> _EXERCISE_
Only the lines that contain the string "RIKEN" belong in the answer; pull them from the records.

-- DATA RECORDS follows --

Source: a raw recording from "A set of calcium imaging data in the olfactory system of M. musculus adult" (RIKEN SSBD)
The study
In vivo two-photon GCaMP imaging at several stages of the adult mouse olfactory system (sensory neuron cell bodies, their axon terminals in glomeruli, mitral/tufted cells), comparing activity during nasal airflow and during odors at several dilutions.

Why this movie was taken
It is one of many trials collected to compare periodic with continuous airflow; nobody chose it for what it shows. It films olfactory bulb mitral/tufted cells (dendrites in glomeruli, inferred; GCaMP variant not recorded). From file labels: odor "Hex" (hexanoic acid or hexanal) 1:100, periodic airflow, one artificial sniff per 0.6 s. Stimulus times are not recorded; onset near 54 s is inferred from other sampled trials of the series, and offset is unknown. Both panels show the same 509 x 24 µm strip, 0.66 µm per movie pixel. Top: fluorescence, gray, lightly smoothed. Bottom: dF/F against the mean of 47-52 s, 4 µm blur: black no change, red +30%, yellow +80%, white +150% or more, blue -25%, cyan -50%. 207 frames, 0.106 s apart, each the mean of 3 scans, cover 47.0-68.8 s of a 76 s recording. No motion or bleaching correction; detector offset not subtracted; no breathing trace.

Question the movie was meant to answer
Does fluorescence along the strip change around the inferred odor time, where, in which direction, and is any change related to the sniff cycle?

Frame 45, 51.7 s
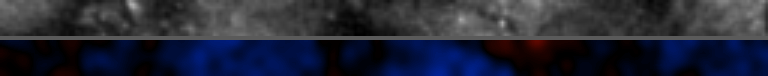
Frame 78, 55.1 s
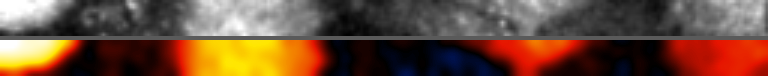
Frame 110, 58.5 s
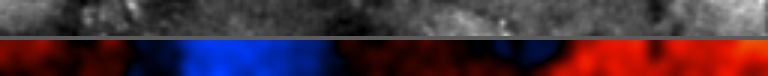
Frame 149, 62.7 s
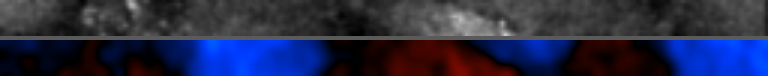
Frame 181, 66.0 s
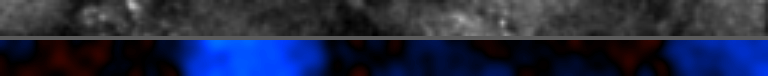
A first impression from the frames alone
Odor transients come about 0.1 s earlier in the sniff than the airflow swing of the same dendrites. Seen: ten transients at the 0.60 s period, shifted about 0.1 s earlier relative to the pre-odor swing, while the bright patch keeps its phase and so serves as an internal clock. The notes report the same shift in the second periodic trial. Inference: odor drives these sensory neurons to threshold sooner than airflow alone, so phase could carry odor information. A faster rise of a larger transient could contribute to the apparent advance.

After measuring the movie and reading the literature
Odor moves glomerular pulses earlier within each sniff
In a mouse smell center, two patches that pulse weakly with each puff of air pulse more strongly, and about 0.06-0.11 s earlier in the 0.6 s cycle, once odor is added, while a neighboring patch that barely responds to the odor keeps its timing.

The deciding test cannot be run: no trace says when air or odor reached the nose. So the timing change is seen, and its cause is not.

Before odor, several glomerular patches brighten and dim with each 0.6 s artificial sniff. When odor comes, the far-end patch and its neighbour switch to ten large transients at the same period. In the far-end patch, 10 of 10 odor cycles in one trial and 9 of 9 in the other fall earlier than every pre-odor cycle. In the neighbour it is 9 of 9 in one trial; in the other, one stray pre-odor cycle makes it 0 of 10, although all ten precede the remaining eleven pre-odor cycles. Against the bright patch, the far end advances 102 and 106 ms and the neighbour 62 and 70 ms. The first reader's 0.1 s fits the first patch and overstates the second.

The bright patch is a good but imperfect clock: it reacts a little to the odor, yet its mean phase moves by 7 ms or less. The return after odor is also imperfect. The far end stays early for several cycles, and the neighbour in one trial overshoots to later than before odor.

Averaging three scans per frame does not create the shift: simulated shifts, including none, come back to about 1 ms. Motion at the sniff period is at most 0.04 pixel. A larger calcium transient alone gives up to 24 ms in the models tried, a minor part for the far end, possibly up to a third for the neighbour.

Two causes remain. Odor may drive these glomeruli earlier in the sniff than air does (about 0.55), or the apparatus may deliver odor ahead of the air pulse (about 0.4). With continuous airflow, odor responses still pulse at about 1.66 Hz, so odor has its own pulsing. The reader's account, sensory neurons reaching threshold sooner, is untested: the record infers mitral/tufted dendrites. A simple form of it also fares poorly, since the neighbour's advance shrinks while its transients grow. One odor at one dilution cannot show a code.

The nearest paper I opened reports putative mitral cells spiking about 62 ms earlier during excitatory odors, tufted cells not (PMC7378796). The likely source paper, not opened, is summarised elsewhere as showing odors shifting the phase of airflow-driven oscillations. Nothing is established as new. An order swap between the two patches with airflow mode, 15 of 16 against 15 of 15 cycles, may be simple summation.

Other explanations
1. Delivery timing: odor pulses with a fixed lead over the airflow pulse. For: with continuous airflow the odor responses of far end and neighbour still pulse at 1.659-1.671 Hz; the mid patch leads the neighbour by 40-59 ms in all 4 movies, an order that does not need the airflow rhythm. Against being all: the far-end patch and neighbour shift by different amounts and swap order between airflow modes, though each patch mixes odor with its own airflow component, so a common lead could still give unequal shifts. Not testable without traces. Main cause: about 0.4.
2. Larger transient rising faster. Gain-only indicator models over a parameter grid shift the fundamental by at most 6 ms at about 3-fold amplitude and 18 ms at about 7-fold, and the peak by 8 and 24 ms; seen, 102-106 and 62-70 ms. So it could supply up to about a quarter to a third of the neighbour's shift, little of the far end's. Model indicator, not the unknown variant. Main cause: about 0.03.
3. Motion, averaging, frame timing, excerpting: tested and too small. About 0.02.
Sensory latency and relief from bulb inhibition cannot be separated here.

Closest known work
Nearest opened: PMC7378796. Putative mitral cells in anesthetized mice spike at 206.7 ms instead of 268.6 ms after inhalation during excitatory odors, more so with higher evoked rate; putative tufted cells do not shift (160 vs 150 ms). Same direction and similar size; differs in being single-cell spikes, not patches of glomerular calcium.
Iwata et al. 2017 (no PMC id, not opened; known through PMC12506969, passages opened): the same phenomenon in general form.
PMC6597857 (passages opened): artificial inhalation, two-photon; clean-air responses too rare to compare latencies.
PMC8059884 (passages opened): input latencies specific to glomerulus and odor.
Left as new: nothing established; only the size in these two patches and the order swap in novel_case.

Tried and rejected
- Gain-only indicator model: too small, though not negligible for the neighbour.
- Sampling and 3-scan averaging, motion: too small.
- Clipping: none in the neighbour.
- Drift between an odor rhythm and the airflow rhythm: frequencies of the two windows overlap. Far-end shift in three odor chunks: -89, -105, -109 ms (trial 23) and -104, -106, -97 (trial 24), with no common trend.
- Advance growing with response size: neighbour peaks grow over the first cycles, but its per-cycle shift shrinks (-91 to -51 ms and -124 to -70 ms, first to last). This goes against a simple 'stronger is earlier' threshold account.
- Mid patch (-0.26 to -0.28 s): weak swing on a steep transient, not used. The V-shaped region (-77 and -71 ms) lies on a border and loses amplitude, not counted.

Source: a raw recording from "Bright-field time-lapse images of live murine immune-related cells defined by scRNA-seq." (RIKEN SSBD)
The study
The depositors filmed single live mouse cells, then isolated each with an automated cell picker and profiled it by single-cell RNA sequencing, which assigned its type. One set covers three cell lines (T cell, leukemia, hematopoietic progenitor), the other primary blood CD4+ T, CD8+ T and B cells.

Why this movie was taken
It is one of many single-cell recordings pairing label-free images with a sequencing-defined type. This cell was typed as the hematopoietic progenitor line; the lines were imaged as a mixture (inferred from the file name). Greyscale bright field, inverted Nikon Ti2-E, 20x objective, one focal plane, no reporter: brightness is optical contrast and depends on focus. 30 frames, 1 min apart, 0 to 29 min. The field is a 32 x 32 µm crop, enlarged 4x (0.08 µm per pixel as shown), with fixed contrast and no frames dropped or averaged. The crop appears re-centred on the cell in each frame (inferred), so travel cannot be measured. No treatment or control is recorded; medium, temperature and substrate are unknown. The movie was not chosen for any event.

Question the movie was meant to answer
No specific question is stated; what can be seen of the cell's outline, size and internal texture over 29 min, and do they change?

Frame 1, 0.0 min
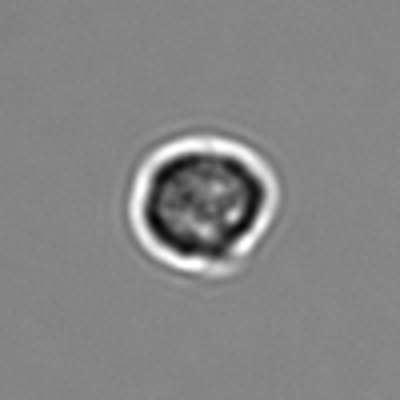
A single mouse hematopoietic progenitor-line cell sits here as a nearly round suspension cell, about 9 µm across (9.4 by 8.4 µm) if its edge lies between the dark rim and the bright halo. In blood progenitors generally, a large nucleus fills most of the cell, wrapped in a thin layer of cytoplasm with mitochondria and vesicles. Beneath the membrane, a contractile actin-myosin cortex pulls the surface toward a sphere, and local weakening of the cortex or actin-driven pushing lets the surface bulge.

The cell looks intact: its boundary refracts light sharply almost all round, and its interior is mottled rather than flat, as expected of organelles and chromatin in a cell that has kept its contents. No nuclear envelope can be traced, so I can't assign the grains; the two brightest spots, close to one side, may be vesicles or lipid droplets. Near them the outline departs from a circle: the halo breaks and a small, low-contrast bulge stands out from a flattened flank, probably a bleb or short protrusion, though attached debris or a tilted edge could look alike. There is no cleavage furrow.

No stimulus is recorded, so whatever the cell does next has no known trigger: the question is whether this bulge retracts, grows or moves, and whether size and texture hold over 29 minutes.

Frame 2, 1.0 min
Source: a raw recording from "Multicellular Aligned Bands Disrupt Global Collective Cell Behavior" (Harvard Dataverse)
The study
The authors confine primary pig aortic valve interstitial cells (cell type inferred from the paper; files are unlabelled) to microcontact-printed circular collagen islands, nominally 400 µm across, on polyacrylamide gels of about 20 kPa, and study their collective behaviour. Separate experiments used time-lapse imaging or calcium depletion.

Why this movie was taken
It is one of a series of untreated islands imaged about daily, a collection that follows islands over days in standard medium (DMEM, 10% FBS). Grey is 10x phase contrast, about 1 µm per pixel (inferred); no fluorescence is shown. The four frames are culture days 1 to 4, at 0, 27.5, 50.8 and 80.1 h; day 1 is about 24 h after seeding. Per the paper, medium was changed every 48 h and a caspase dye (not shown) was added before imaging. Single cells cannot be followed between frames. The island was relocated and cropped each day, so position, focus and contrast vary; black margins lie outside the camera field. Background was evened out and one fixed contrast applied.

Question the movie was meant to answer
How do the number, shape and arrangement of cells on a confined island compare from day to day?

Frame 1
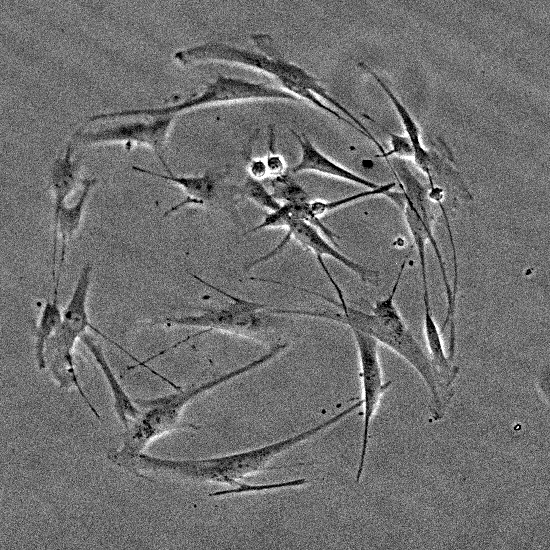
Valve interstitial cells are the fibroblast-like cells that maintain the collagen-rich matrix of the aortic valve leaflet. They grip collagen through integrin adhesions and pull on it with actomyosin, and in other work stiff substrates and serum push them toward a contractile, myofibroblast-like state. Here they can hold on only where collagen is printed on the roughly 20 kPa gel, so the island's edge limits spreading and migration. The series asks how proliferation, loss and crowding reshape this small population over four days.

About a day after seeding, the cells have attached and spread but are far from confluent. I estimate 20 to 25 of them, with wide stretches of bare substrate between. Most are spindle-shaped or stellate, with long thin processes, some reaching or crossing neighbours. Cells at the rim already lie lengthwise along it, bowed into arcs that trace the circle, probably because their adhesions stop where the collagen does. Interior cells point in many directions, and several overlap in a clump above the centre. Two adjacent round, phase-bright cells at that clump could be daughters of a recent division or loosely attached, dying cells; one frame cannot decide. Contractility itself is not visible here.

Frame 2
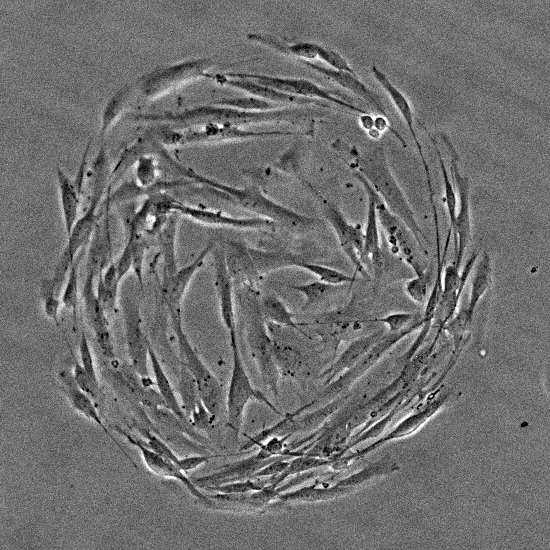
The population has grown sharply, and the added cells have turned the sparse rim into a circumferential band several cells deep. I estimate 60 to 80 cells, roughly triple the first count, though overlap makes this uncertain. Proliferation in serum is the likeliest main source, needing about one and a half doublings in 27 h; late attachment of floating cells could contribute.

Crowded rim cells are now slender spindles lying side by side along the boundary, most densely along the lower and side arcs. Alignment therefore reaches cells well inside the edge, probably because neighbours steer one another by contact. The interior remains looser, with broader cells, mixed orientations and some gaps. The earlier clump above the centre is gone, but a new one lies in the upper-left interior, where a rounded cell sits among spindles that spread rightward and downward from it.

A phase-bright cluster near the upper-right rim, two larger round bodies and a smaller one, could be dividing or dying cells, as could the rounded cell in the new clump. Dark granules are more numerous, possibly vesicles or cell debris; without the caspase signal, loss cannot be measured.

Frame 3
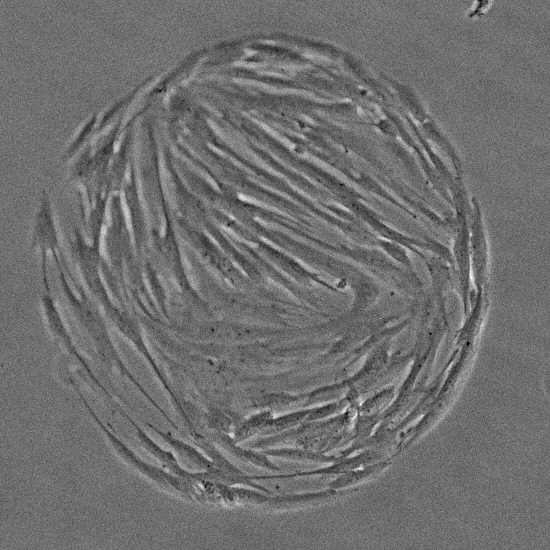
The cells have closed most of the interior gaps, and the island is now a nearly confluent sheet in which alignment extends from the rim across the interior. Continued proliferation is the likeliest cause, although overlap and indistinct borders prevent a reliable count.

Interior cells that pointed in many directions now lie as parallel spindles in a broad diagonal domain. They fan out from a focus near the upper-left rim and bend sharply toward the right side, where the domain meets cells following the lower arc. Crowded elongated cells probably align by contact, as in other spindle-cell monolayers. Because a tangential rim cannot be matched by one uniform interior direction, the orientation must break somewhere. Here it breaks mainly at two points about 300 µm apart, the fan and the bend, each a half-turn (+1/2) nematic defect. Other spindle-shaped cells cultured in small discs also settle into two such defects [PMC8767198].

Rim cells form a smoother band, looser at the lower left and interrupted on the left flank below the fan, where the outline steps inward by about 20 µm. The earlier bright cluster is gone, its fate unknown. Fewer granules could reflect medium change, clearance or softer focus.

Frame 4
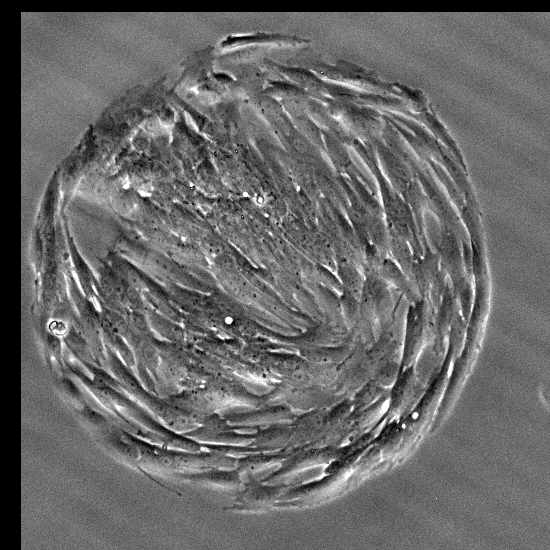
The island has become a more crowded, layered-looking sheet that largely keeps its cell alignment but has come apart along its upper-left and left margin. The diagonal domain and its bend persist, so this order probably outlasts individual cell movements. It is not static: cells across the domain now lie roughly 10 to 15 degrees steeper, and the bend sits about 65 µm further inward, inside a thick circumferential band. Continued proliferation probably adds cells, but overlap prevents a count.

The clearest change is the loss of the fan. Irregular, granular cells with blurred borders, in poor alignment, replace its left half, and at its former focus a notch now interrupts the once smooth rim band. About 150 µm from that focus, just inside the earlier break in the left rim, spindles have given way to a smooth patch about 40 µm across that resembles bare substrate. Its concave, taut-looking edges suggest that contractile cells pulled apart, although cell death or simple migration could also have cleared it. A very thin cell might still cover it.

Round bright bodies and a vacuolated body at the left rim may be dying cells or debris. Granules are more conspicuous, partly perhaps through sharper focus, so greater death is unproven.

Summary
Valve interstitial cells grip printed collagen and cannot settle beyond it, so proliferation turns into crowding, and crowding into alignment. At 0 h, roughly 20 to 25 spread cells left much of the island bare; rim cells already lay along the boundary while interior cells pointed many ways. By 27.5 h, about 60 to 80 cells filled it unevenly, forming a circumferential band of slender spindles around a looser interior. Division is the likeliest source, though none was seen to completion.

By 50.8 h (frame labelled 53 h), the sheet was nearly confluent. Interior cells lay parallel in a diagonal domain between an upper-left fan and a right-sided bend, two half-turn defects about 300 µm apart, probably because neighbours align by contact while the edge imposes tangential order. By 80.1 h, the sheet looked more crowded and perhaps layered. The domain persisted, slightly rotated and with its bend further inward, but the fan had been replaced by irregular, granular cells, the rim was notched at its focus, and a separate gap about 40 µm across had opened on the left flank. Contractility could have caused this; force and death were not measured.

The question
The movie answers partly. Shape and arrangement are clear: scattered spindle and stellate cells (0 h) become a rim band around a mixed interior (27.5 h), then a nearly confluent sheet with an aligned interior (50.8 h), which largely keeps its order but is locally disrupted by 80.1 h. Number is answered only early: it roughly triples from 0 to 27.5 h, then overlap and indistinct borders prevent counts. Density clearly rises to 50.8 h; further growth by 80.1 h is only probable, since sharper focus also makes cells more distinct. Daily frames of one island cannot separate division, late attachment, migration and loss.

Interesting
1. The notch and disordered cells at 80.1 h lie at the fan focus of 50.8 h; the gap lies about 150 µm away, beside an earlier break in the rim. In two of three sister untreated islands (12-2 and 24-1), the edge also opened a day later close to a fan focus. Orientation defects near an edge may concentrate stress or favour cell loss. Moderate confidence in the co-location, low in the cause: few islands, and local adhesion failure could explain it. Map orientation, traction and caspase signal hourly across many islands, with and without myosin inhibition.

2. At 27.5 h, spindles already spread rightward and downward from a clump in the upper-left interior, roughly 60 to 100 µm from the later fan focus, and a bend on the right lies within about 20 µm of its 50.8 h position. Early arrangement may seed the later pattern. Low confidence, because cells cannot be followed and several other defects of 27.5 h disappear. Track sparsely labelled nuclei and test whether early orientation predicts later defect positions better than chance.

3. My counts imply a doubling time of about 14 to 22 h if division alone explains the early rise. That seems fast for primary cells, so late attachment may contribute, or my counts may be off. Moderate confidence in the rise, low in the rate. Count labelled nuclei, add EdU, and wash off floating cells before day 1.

-- DATA RECORDS concluded --

> _FINAL ANSWER_
Source: a raw recording from "A set of calcium imaging data in the olfactory system of M. musculus adult" (RIKEN SSBD)
Source: a raw recording from "Bright-field time-lapse images of live murine immune-related cells defined by scRNA-seq." (RIKEN SSBD)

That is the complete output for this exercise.